Tables and Metadata
To get at the metadata, you need to look at the listing again. This time, look at the entry MetaData Directory. This entry supplies what is known as the RVA (Relative Virtual Address) of the beginning of the metadata. An RVA is part of one of the sections of the file. To decode this address, you need to find which section this address corresponds to. For this example, there are three sections: .text, .rsrc, and .reloc. The .text section lies between 2000 and 22E3, the .rsrc section lies between 4000 and 433F, and the .reloc section lies between 6000 and 600B. The RVA that is to be decoded in order to find the metadata is at 207C. It turns out that this address is in the .text section. In order to find out where the address refers to you, subtract off the base address of the section (2000 in this case), and take what remains as the offset into the section. The CIL section not only contains the address, but the size of the metadata as well. For this sample, the metadata is 0214 bytes long.
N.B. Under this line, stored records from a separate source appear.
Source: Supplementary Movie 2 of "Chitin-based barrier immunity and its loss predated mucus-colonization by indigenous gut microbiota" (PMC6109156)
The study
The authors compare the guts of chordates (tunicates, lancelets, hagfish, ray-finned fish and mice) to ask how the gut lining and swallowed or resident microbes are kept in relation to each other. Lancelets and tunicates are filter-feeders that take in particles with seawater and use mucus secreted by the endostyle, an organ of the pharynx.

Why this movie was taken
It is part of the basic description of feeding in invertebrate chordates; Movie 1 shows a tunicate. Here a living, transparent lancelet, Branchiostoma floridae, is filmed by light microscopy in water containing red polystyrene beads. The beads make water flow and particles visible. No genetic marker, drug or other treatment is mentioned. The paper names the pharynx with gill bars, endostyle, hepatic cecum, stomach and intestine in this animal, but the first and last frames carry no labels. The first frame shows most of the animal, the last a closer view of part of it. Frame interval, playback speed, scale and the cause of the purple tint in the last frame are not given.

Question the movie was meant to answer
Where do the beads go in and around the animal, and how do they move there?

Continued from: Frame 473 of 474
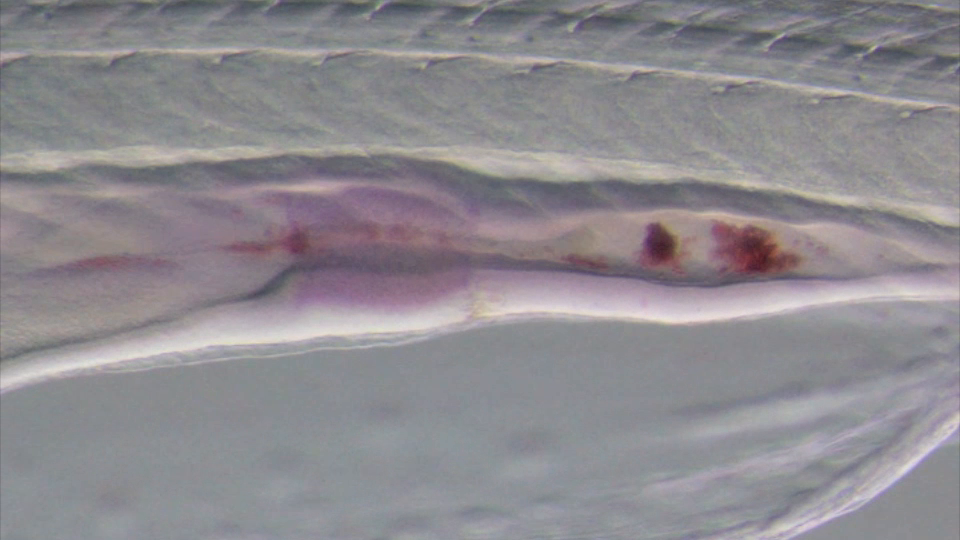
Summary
The lancelet feeds by trapping particles in mucus and moving that mucus to the gut, probably with cilia. In frames 1–97, beads lie along the pharynx roof, where the epipharyngeal groove is expected, with few on the gill bars. The roof line creeps tailward by about one gill-bar spacing, and the thread inside the gut slides back and bunches up against a clump that stays still. A looped strand on the front bars opens into a single oblique thread.

After a cut, frames 98–278 show the roof cord sliding steadily and faster relative to the bars, and its beads entering a dense mass in the gut. A hooked strand on the rear bars is drawn up and back. The mass keeps its length, so incoming cord is probably compacted. Its rear tip swings up and down throughout, each swing shortening from about 12 frames to about 8, probably because the food cord is spinning there.

After a second cut, frames 280–473 show bead clumps farther back in the gut spinning once per 13–14 frames for about 14 turns. They keep their shape and spacing and make no net progress, while bead streaks nearer the head creep tailward toward them. From about frame 410 the contents of the tinted stretch between them swell upward and stay so. The gut wall does not constrict, which favours ciliary drive. The clips may come from different times or animals.

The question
The movie answers this partly. Outside, beads stream headward beneath the animal and curl back below the oral hood; ahead of the mouth most drift away from it, and I could not follow one in (frames 1–97). In the pharynx, beads collect along the roof and move tailward in strands, into the gut mass (frames 1–278). In the gut, beads turn with the food cord at the rear of the mass (frames 98–278) and farther back (frames 280–473), with slow delivery from the front.

Entry at the mouth, lifting of mucus from the endostyle, passage beyond the spinning clumps and defecation are not shown. No distinct jet leaves the atriopore, and beads over the atrium stayed put, so they do not trace outflow. Mucus and cilia are inferred, and without scale or frame interval there are no real speeds.

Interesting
1. Gut beads turn at a fixed angular offset: the headward streak leads the forward clump by about a quarter turn for all 14 turns. The cord may be twisted by a drive nearer the head, such as the iliocolon ring, since the turning first shows within the tinted stretch and is clear behind it; or beads may simply be unevenly placed. The offset is certain, its cause is not. High-speed imaging from two angles, with local inhibition of cilia, would test this.

2. Cord arrives from the front while the clumps spin without advance or breakup, and the contents between them swell. Spin and onward transport may be separately controlled, holding food back for enzymes and compaction. This lancelet species has a chitinous membrane in its intestine [PMC6244291], so either mucus or such a membrane might bind the clumps and keep particles off the epithelium. The spin and slow arrival are certain; function and barrier are guesses. Labelled mucus and chitin, sectioned guts and enzymes that digest each would test whether beads then reach the wall.

3. The oblique pharyngeal strand stretches, its upper end advancing before its lower end. Mucus may resist peeling from the bars while cilia pull above. I am moderately confident, because new mucus or overlapping left and right threads could mislead. Focal stacks with labelled mucus, plus cutting the strand to look for recoil, would test tension.

Using this information, the metadata for this sample program is between 207C and 2290.
The first entry into the table is the signature that is 0x42534A42, or if you convert those four bytes into characters, you get the signature BSJB. Each letter in the signature stands for one person who worked on building the metadata engine and version one of the CLR.
The next piece of interesting data is the version string that is contained in the metadata. On my machine, the version reads v1.0.3705. Following the version string are the name, sizes, and offsets (addresses) of the main containers for the metadata known as streams. For this sample, there are five streams: #~, #Strings, #US, #GUID, and #Blob. Using dumpbin, you can see these names in the assembly right after the BSJB signature of the metadata.
The #~ stream is a table of tables. Each table is identified by a single byte from 0x00 to 0x29, or up to 41 tables. Each of these tables describes the methods, the fields, the parameters, the signatures, the assembly, the assembly references, the types, the type references and so forth.
The #Strings stream contains a list of strings that identify the program, the methods, the parameter names, and so forth. These are all human-readable strings that are used in referencing addresses or values within the program. In this sample program, the #Strings stream contains strings such as "Main", "HelloWorld.exe", "Console", "WriteLine", and so forth.
The #US stream is a table that contains all the strings that are defined by the user. It is called the User Strings stream. In this simple example, there is only one user defined string, "Hello world!".
The #GUID stream, as you would expect, contains GUIDs. This table contains a list of all of the 128-bit GUIDs used in the application, including the GUID that is used to uniquely identify this application. Whenever a program is compiled, it is assigned a new GUID to uniquely identify it. This is reminiscent of COM, which has similar unique identifiers that were registered in the registry for the local machine so that this component could be found.
Finally, the #Blob stream contains sequences of binary data that are not easily represented as a string. For example, one blob could be the public key token associated with this assembly or an assembly that is referenced by this assembly. Blobs are used a lot when defining constants or signatures for methods and parameters. Both the #GUID stream and the tables within the #~ stream are indexed starting with 1. The #Strings, #US, and #Blob streams are indexed with an offset into the stream. The first entry is zero in each of these streams. For the #Blob stream associated with the HelloWorld assembly above, valid indices would be 0x1, 0x10, 0x14, 0x18, 0x24, and 0x29. Indices into the #Strings and #US streams would be similar.